Department of Hematology Oncology, The University of Alabama at Birmingham, Birmingham, Alabama, USA.
Department of Hematology Oncology, UTMDACC, Houston, Texas, USA.
ESMO Open. 2020 Oct;5(5):e000799. doi: 10.1136/esmoopen-2020-000799.
The receptor tyrosine kinase rearranged during transfection (RET) can be oncogenically activated by gene fusions or point mutations. Multikinase inhibitors such as cabozantinib, lenvatinib and vandetanib have demonstrated activity in RET-dependent malignancies, and selective RET inhibitors (Selpercatinib and Pralsetinib) are in clinical trials. However, the responsiveness of RET-dependent malignancies to immune checkpoint inhibitors (ICIs) is unknown. We compared the time to treatment discontinuation (TTD) for ICI versus non-ICI therapy in patients with malignancies harbouring activating RET mutations or fusions (RET+).

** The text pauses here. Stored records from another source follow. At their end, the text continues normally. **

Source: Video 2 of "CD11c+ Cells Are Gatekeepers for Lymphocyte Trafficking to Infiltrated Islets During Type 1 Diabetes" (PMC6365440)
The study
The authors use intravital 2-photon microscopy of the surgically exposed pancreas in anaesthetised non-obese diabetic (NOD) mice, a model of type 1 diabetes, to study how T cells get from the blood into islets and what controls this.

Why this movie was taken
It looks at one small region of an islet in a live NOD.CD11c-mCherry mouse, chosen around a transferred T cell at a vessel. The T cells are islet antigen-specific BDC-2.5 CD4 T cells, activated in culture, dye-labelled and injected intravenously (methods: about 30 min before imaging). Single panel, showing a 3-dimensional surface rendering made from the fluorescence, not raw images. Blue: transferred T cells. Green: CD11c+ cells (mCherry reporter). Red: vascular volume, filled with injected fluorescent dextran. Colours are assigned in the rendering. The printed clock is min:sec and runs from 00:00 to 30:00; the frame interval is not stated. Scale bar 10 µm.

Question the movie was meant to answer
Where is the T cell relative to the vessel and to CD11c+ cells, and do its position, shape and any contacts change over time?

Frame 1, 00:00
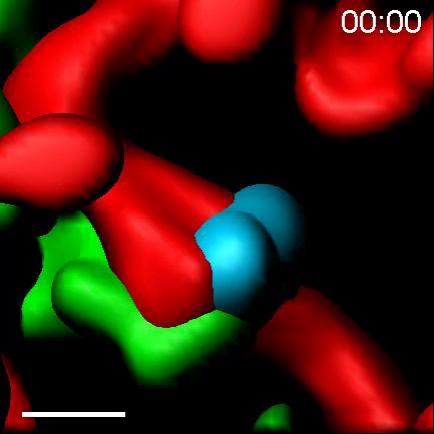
The islet is laced with capillaries that supply its endocrine cells, and these vessels are the route by which circulating T cells reach the tissue. In general, an effector T cell arrests on endothelium through integrins, then crawls and squeezes through the wall. CD11c+ cells, mostly macrophages and dendritic cells in islets, sit against these vessels; in other work they present islet antigen, and some extend processes toward the lumen. The BDC-2.5 T cells recognise a beta-cell antigen and were activated beforehand, so this movie can test whether such a cell stays at the vessel, moves through it, or engages a CD11c+ neighbour.

At the start, T-cell signal forms two rounded lobes, each roughly 7–9 µm across, at a break between two dextran-filled vessel stretches. The lobes are about as wide as the capillary, so T cells are probably lodged in the lumen and excluding dextran, though a position in or against the wall is possible. They could be two cells or one constricted cell. A CD11c+ cell lies along the same vessel, and its elongated body reaches the base of the nearer lobe. That places them within contact range, but a smoothed surface rendering cannot prove membrane contact, and one frame cannot show arrest.

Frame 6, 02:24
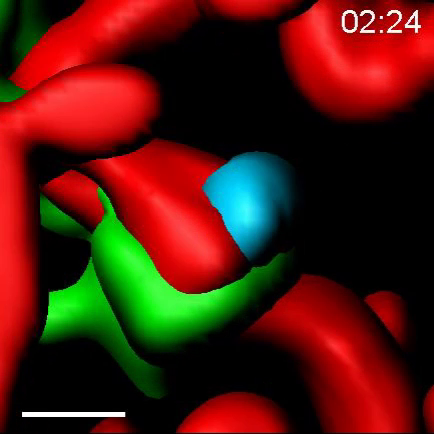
The T cell is holding its place at the vessel rather than being carried off by flow or crawling away. The vessels and the T cell have shifted together by a few micrometres, so most of that movement is probably tissue drift, and the T cell still caps the same dextran-filled stretch at the gap. Activated T cells in other vessels often crawl several micrometres per minute, so staying here for over two minutes fits integrin-mediated arrest, although physical lodging in a narrow capillary would look the same.

The two lobes have become a single body about 9–10 µm across, first elongated and then rounder. This favours one deformable T cell over two, though departure of a second cell or surface merging remains possible.

The CD11c+ cell now reaches farther beneath the T cell, its arm spanning much of the gap between vessel stretches. It may be probing the vessel wall or the T cell, but proximity alone does not show antigen recognition.

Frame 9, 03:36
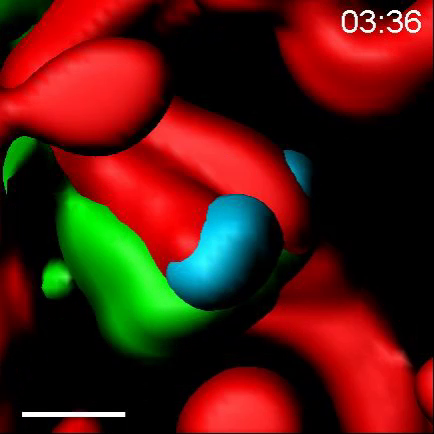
The T cell is shifting along the vessel wall or within the lumen, so it is not fixed in place as I suggested at 02:24. Relative to nearby vessels it has moved about 5-7 µm in 72 seconds, a pace compatible with crawling, though passive displacement by flow or tissue motion could contribute. It has become a crescent capping the end of one dextran-filled limb, and plasma now fills a second limb beside it. The T cell has probably uncovered part of the lumen, letting dextran past.

A small separate patch of T-cell signal now lies across that second limb. It could be a second cell or part of the same cell hidden behind plasma, so the single-cell reading is less secure.

The T cell's lower edge now closely borders the CD11c+ cell's arm, widening their apparent apposition; whether membranes touch is unresolved. The CD11c+ cell's side branches have gone from view, but a neighbouring vessel has largely vanished too, so a depth shift is likelier than retraction.

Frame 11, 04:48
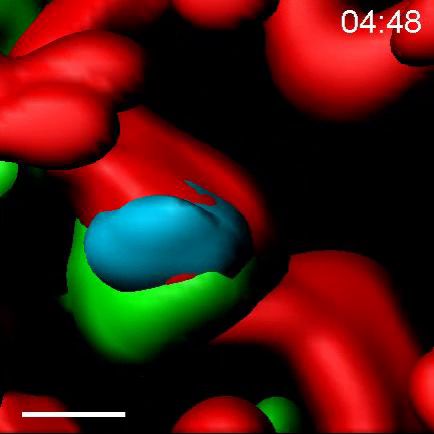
The T cell is spreading along the CD11c+ cell rather than simply crawling past it. It has lengthened from a crescent to a body about 16 µm long. Its far end has moved only about as much as the surrounding vessels, while the opposite end has advanced roughly 5 µm beyond that drift, toward the CD11c+ cell's main body. One anchored end with an advancing front fits active, actin-driven spreading, though rotation or more of the cell coming into view could contribute.

The CD11c+ cell now cups the T cell's underside and overlaps part of its lower edge, so their apparent apposition has widened. This could be antigen-dependent engagement, or two cells sharing a narrow space.

Dextran still borders the T cell above, with a sliver beneath, and a thin pointed T-cell projection lies within the plasma signal. That favours a cell at least partly in the lumen, without evidence of completed exit. The separate T-cell patch is no longer visible; it may have merged, moved or become hidden.

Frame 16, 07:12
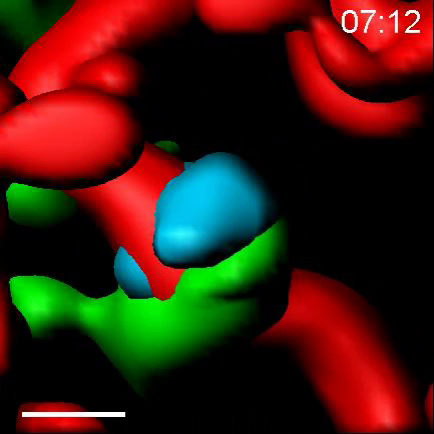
The T cell reverses much of the spreading I described at 04:48 while staying beside the CD11c+ cell. At 06:00 it is still elongated, but lies obliquely across the vessel. By 07:12 its bulk has rounded to about 11 µm and, after allowing for tissue drift, moved roughly 5 µm away from the CD11c+ cell's main body. It now covers the place where the second dextran-filled limb ran, so it may be plugging or hiding that limb.

A small T-cell patch remains near the former advancing end, with plasma between it and the bulk. One cell could be draped around the plasma column, pulling its bulk back while one end stays attached; two cells are also possible. Neither arrangement establishes exit through the wall.

The CD11c+ cell still borders both parts: its arm follows the bulk's underside and its body meets the patch. Its side branch has reappeared by 06:00 and reaches no farther at 07:12, so this may be a process returning into view as readily as one being extended.

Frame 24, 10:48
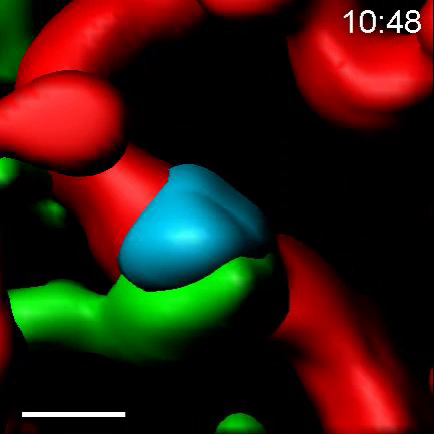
The T cell is repeatedly changing shape and position at one vascular site without leaving its CD11c+ neighbour. By 08:24 it has spread into a single body about 13 µm wide, and the former patch's position is now continuous with the bulk. This favours one draped cell, although a furrow at 10:48 leaves two abutting cells possible.

At 09:36 its visible bulk lies several micrometres farther from the CD11c+ cell's main body, with plasma in the space between, and it meets only the arm. By 10:48 it has returned and rebuilt a broad border with the CD11c+ cell. Plasma filling and leaving the same space suggests that the T cell is shifting within or against the lumen, although overlying plasma may exaggerate the retreat.

Such back-and-forth movement fits a tethered cell probing locally, perhaps held by integrins or antigen recognition. The CD11c+ cell borders the plasma when the T cell withdraws, which supports a position at the vessel wall. Exit is still not shown.

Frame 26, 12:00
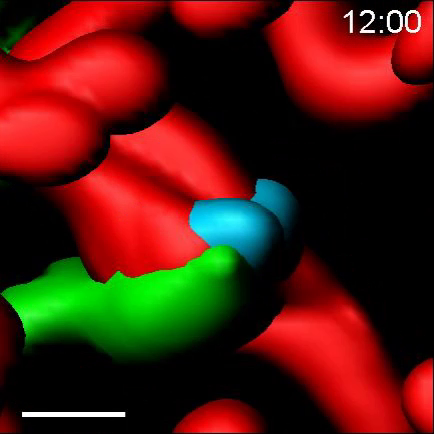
The visible T-cell signal withdraws from most of its broad border with the CD11c+ cell and shifts along the vessel toward the other dextran-filled stretch. Its trailing edge has moved about 7 µm and its leading edge only about 3 µm, more than the small, uneven displacement of nearby structures. The visible T-cell area has also fallen by half, which a simple retreat would not require, so plasma in front of the cell, or a change in depth, probably hides much of it. A contracting rear is possible but not established.

Plasma fills the space it seems to have left and borders the CD11c+ cell directly, supporting a T cell in or against the lumen and not beyond the wall. Dextran surfaces have enlarged across the field, however, so the rendering may exaggerate the uncovering.

The CD11c+ cell's rounded tip now overlaps the T cell's lower edge, leaving a small apparent contact that might tether it, if the membranes touch.

The furrow seen at 10:48 now separates two lobes, so two cells are again plausible alongside one cell straddling or squeezing past an obstruction.

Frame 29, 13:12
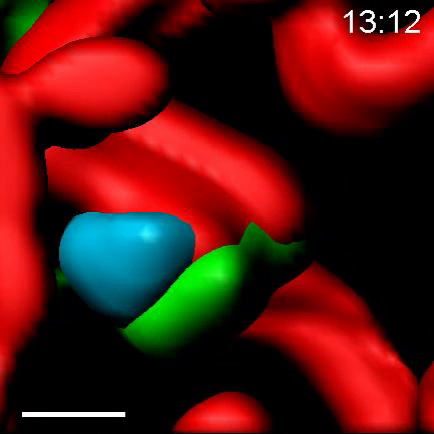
The T-cell signal has reversed direction again, swinging back along the CD11c+ cell and over its main body. Its visible center has moved about 12 µm in 72 seconds while most nearby vessels shifted far less. That is about 10 µm per minute, close to the roughly 9 µm per minute reported for CD4 T cells crawling in glomerular capillaries (PMC5821889). Crawling could therefore account for it, as could a push by flow on a loosely held cell. The visible area has doubled, however, so part of the shift may be signal that was hidden at 12:00. Both lobes have left the gap and one smooth body about 13 µm wide has appeared, favouring a single deformable cell, unless one of two cells departed or they merged in the rendering.

Plasma now fills a rounded limb end where the T cell had been. The T cell in turn occupies much of the space that plasma filled at 12:00, as expected if it moved within the lumen or along its wall. Its far side borders no dextran, so partial exit is possible but unproven.

The CD11c+ arm follows the T cell's flank and a fragment shows beyond it, so the T cell probably hides the CD11c+ body. A thin CD11c+ process near the vacated site may have extended or simply been uncovered.

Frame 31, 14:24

A retrospective review of all RET+ patients who were referred to the phase I clinical trials programme at the University of Texas MD Anderson Cancer Center was conducted. TTD was estimated using Kaplan-Meier analysis. Multivariate analysis using the Cox proportional hazard model was performed to identify independent risk factors of treatment discontinuation.

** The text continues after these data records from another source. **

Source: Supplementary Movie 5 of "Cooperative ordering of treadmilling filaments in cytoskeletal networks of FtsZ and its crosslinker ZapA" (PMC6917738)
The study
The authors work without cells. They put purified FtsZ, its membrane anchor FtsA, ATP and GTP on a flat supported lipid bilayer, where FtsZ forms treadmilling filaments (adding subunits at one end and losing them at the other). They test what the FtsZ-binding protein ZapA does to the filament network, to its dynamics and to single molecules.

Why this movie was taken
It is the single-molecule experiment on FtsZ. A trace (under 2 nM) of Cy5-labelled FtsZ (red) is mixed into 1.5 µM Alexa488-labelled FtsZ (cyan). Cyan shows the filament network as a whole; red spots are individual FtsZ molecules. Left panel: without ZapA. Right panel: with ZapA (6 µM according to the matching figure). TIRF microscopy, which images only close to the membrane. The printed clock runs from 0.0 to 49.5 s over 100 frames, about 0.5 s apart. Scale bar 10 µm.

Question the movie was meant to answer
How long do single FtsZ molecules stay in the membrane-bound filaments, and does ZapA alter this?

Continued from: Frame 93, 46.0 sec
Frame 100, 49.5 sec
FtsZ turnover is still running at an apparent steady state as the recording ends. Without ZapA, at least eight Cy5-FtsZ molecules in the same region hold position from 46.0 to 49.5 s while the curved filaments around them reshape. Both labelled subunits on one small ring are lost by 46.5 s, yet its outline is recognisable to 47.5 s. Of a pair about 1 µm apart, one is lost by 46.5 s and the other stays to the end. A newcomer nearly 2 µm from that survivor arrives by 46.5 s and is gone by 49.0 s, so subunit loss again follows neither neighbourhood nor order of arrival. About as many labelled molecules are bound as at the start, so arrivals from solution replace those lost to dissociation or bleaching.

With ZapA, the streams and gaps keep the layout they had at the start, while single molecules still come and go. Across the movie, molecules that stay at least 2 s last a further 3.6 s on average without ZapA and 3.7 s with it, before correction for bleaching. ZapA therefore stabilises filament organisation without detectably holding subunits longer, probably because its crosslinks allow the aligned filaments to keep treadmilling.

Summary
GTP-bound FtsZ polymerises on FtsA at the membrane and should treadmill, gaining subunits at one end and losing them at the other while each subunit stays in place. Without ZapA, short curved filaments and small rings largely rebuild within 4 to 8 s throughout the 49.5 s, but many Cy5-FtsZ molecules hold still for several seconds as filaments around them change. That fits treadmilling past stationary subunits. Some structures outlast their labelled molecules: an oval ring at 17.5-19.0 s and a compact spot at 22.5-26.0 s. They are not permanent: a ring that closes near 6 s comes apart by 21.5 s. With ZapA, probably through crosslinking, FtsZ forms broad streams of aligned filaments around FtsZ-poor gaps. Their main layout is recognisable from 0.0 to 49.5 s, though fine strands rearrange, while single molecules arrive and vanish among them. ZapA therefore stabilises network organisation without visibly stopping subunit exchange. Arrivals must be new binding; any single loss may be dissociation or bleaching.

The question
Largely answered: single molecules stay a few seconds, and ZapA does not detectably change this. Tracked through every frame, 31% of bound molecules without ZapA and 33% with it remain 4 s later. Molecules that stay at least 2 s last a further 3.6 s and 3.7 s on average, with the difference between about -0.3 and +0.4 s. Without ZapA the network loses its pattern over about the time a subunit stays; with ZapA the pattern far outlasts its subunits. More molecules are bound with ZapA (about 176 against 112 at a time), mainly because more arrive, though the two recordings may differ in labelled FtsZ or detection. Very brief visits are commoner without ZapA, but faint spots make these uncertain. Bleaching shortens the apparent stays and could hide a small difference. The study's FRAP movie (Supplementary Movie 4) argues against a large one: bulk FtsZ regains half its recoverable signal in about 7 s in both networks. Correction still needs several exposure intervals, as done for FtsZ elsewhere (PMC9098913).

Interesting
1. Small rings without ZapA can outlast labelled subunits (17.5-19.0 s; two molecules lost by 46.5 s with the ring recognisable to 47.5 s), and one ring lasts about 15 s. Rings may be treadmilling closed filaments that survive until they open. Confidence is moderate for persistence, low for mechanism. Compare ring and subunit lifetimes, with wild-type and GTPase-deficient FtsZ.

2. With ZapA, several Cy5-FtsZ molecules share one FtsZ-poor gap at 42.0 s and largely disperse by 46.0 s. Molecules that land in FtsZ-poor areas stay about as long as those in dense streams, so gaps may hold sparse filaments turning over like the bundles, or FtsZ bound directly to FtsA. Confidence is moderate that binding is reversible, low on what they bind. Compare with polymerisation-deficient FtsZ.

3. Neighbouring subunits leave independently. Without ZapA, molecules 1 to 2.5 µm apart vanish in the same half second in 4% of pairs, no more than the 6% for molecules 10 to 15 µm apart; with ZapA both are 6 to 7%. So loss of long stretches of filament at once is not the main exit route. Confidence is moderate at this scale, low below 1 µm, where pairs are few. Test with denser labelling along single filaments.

Of 70 patients who received systemic therapy for RET+ malignancies, 20 (28.6%) received ICI and 50 (71.4%) received non-ICI therapy. Non-ICI therapy was associated with decreased risk for treatment discontinuation compared with ICI in the overall population (HR=0.31; 95% CI 0.16-0.62; p=0.000834) and in patients with RET point mutations (HR=0.13; 95% CI 0.04-0.45; p=0.00134). In patients with RET fusions, non-ICI therapy was associated with a non-statistically significant decreased risk of treatment discontinuation (HR=0.59; 95% CI 0.25-1.4; p=0.24). ICI therapy and a diagnosis other than medullary thyroid cancer (MTC) were independent risk factors for treatment discontinuation.
Our study supports the prioritisation of non-ICI over ICI therapy in patients with RET+ tumours.

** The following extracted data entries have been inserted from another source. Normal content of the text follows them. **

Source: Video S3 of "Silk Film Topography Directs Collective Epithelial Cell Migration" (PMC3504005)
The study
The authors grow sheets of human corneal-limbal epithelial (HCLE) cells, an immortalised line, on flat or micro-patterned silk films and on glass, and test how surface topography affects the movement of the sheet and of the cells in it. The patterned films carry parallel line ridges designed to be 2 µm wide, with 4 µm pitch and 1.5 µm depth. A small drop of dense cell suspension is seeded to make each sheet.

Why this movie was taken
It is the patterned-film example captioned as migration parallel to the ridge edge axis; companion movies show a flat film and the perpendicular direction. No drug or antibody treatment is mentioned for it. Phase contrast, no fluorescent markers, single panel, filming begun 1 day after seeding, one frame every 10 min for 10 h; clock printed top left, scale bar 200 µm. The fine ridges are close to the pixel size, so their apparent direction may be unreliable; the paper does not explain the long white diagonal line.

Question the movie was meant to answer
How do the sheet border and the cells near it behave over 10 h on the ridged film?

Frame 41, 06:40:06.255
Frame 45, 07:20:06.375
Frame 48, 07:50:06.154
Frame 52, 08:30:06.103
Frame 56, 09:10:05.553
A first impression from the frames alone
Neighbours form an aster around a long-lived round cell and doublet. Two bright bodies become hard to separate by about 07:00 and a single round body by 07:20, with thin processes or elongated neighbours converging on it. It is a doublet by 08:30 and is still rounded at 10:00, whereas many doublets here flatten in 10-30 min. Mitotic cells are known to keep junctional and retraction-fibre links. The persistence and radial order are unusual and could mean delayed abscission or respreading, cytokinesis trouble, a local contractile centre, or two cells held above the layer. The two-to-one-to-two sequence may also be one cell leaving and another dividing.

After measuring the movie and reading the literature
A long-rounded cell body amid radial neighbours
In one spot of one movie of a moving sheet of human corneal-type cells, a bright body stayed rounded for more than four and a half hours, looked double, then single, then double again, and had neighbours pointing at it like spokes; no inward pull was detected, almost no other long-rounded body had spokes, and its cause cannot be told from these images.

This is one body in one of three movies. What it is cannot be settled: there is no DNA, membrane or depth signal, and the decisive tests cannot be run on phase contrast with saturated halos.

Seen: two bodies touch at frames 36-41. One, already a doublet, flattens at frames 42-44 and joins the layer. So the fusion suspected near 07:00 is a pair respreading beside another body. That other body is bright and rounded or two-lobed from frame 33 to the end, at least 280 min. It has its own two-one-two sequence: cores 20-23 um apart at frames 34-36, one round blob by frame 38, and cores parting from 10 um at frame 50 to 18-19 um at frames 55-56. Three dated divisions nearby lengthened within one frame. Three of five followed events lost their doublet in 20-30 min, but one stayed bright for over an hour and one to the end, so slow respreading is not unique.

受体酪氨酸激酶重排在转染过程中(RET)可通过基因融合或点突变致癌激活。多激酶抑制剂,如卡博替尼、仑伐替尼和凡德他尼,已在依赖 RET 的恶性肿瘤中显示出活性,而选择性 RET 抑制剂(Selpercatinib 和 Pralsetinib)正在临床试验中。然而,依赖 RET 的恶性肿瘤对免疫检查点抑制剂(ICIs)的反应尚不清楚。我们比较了在携带激活的 RET 突变或融合(RET+)的恶性肿瘤患者中,ICI 与非 ICI 治疗的治疗终止时间(TTD)。
对在德克萨斯大学 MD 安德森癌症中心进行的 I 期临床试验计划中被转诊的所有携带 RET+的患者进行了回顾性审查。使用 Kaplan-Meier 分析估计 TTD。使用 Cox 比例风险模型进行多变量分析,以确定治疗终止的独立危险因素。
在 70 名接受 RET+恶性肿瘤系统治疗的患者中,20 名(28.6%)接受了 ICI,50 名(71.4%)接受了非 ICI 治疗。与 ICI 相比,非 ICI 治疗与总体人群(HR=0.31;95%CI 0.16-0.62;p=0.000834)和 RET 点突变患者(HR=0.13;95%CI 0.04-0.45;p=0.00134)的治疗终止风险降低相关。在 RET 融合患者中,非 ICI 治疗与治疗终止风险降低相关,但无统计学意义(HR=0.59;95%CI 0.25-1.4;p=0.24)。ICI 治疗和非甲状腺髓样癌(MTC)诊断是治疗终止的独立危险因素。
我们的研究支持在携带 RET+肿瘤的患者中优先考虑非 ICI 治疗而非 ICI 治疗。